WHAT THE TASK REQUIRES: Only the number is wanted: how many lines of these entries contain the word "disubstituted"?

------ RECORDED DATA

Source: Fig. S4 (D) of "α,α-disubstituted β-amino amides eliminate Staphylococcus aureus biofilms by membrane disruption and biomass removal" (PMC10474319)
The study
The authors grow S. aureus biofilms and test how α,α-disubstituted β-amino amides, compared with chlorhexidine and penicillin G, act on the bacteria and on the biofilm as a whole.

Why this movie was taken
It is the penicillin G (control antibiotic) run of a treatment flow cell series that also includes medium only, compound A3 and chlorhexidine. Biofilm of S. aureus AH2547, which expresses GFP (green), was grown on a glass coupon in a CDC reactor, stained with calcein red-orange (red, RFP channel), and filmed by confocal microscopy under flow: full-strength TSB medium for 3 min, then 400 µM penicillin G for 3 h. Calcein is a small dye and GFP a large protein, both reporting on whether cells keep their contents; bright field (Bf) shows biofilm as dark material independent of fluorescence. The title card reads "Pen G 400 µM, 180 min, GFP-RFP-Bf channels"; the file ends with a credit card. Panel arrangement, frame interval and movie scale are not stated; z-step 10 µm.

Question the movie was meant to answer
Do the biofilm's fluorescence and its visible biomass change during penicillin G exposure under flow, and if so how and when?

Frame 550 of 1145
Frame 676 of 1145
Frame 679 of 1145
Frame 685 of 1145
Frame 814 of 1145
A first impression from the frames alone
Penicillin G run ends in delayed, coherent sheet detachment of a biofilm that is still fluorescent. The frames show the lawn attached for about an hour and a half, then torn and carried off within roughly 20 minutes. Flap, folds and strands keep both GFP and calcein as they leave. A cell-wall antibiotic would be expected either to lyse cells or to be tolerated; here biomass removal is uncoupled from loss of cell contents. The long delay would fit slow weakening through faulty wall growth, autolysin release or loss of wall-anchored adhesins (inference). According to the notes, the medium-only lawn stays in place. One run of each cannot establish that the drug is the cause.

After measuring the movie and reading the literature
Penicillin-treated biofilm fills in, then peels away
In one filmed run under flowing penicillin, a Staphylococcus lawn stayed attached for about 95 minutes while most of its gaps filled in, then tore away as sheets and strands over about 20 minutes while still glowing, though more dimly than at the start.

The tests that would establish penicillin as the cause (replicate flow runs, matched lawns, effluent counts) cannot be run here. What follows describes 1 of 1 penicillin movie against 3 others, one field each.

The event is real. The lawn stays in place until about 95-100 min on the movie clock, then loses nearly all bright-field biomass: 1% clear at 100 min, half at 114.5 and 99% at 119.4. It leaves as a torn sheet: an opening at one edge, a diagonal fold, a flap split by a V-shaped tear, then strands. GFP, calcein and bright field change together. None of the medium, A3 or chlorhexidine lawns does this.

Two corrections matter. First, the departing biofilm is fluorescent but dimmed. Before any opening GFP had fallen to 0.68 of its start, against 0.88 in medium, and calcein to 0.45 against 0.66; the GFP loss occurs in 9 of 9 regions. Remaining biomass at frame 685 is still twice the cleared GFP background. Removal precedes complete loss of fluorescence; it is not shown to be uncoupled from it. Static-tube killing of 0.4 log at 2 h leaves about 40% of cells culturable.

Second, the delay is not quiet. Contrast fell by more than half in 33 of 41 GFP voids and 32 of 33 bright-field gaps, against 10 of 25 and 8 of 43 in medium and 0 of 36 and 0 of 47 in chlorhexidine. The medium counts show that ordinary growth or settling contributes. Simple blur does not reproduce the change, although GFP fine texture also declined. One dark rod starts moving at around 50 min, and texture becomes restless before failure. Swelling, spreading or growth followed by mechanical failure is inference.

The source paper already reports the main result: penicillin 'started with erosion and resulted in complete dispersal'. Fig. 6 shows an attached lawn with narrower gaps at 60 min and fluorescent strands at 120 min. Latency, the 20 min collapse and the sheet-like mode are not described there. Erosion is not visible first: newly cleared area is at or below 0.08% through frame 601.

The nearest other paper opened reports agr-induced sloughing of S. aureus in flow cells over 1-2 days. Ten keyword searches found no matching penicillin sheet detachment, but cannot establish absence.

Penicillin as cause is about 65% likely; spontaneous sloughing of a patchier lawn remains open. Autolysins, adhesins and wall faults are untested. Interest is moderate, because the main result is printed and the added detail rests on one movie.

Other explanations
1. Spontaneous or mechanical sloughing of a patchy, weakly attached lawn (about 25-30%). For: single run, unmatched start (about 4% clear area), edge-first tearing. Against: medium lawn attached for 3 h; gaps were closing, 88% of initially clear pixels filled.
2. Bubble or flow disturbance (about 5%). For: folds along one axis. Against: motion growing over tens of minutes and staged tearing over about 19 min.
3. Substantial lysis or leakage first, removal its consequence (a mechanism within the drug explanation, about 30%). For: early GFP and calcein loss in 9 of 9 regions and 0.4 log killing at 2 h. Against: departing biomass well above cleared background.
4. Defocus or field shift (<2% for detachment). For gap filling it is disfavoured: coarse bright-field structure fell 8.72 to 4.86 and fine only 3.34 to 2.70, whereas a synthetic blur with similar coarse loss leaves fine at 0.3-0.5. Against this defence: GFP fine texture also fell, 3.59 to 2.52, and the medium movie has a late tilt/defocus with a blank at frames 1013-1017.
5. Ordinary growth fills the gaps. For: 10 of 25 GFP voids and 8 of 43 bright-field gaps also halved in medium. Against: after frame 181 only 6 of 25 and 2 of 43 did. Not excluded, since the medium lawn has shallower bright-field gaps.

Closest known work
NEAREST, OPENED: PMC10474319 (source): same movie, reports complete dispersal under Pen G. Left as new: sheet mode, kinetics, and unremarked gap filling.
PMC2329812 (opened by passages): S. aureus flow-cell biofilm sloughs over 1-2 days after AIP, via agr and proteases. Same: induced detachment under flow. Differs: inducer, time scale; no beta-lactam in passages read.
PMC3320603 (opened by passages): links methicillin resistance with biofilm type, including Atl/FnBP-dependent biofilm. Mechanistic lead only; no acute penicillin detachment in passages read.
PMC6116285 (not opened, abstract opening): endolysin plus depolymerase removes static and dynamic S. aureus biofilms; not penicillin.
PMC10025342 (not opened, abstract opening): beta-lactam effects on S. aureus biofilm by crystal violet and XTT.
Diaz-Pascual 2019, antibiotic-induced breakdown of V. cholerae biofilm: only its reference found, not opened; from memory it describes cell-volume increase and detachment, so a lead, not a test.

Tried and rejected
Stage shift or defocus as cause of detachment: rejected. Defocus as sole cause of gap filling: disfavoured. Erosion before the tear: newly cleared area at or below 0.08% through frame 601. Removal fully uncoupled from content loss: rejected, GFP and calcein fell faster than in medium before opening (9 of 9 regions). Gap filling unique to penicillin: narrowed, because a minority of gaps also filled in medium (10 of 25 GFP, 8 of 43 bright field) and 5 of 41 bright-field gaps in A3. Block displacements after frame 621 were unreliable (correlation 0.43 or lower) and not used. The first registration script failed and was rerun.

------------

SOLVED PROBLEM: 2